### The task
Set down each entry below exactly as written, keeping the pictures out.

*** Excerpted records Section Begins ***

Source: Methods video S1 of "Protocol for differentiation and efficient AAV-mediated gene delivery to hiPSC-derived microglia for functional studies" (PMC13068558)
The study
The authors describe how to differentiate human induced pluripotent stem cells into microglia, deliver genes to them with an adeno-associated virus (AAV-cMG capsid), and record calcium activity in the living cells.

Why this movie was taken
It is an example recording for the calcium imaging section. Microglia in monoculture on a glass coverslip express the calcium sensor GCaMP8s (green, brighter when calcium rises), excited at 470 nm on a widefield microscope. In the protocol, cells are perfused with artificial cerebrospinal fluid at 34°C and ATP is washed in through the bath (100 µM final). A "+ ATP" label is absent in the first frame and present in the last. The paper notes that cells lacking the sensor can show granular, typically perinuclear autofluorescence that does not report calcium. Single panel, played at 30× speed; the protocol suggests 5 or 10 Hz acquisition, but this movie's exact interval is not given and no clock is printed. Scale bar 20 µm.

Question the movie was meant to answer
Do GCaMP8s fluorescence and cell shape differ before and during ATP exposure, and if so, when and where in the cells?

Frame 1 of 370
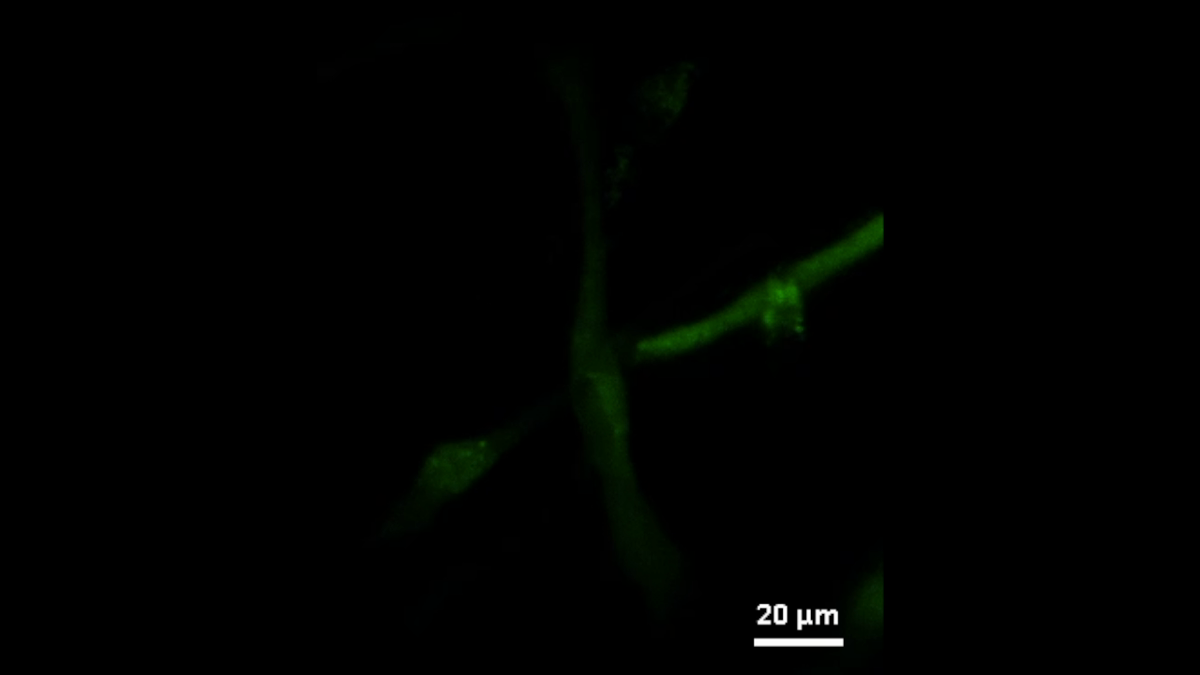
Microglia, the brain's resident immune cells, use extracellular ATP as a sign of nearby damage, and this monoculture of human iPSC-derived microglia is about to receive it through the bath. At rest, pumps keep cytosolic calcium near 100 nM, against a full endoplasmic reticulum and millimolar calcium outside. In other microglia preparations, ATP opens P2X channels that admit calcium, while it and its breakdown products activate P2Y receptors, which can release stored calcium through phospholipase C and IP3. The same receptors can steer processes and membrane ruffling, so calcium and shape may both respond. GCaMP8s reports the calcium part.

The cells are now in the baseline state, with no ATP label. An elongated cell, tapering into long processes from a wider middle, is dim and fairly even, as expected for cytosolic sensor at low calcium. A neighbour's process ends bluntly beside that cell's middle and is brighter; it may hold more sensor or have higher resting calcium, and one frame cannot separate these. The speckled cluster along that process, and the granular cell bodies nearby, are probably at least partly autofluorescent granules, so their brightness should not be read as calcium. Changes from each cell's own baseline will be the informative measure.

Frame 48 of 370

*** Excerpted records Section Ends ***

### Written answer
Source: Methods video S1 of "Protocol for differentiation and efficient AAV-mediated gene delivery to hiPSC-derived microglia for functional studies" (PMC13068558)
The study
The authors describe how to differentiate human induced pluripotent stem cells into microglia, deliver genes to them with an adeno-associated virus (AAV-cMG capsid), and record calcium activity in the living cells.

Why this movie was taken
It is an example recording for the calcium imaging section. Microglia in monoculture on a glass coverslip express the calcium sensor GCaMP8s (green, brighter when calcium rises), excited at 470 nm on a widefield microscope. In the protocol, cells are perfused with artificial cerebrospinal fluid at 34°C and ATP is washed in through the bath (100 µM final). A "+ ATP" label is absent in the first frame and present in the last. The paper notes that cells lacking the sensor can show granular, typically perinuclear autofluorescence that does not report calcium. Single panel, played at 30× speed; the protocol suggests 5 or 10 Hz acquisition, but this movie's exact interval is not given and no clock is printed. Scale bar 20 µm.

Question the movie was meant to answer
Do GCaMP8s fluorescence and cell shape differ before and during ATP exposure, and if so, when and where in the cells?

Frame 1 of 370
Microglia, the brain's resident immune cells, use extracellular ATP as a sign of nearby damage, and this monoculture of human iPSC-derived microglia is about to receive it through the bath. At rest, pumps keep cytosolic calcium near 100 nM, against a full endoplasmic reticulum and millimolar calcium outside. In other microglia preparations, ATP opens P2X channels that admit calcium, while it and its breakdown products activate P2Y receptors, which can release stored calcium through phospholipase C and IP3. The same receptors can steer processes and membrane ruffling, so calcium and shape may both respond. GCaMP8s reports the calcium part.

The cells are now in the baseline state, with no ATP label. An elongated cell, tapering into long processes from a wider middle, is dim and fairly even, as expected for cytosolic sensor at low calcium. A neighbour's process ends bluntly beside that cell's middle and is brighter; it may hold more sensor or have higher resting calcium, and one frame cannot separate these. The speckled cluster along that process, and the granular cell bodies nearby, are probably at least partly autofluorescent granules, so their brightness should not be read as calcium. Changes from each cell's own baseline will be the informative measure.

Frame 48 of 370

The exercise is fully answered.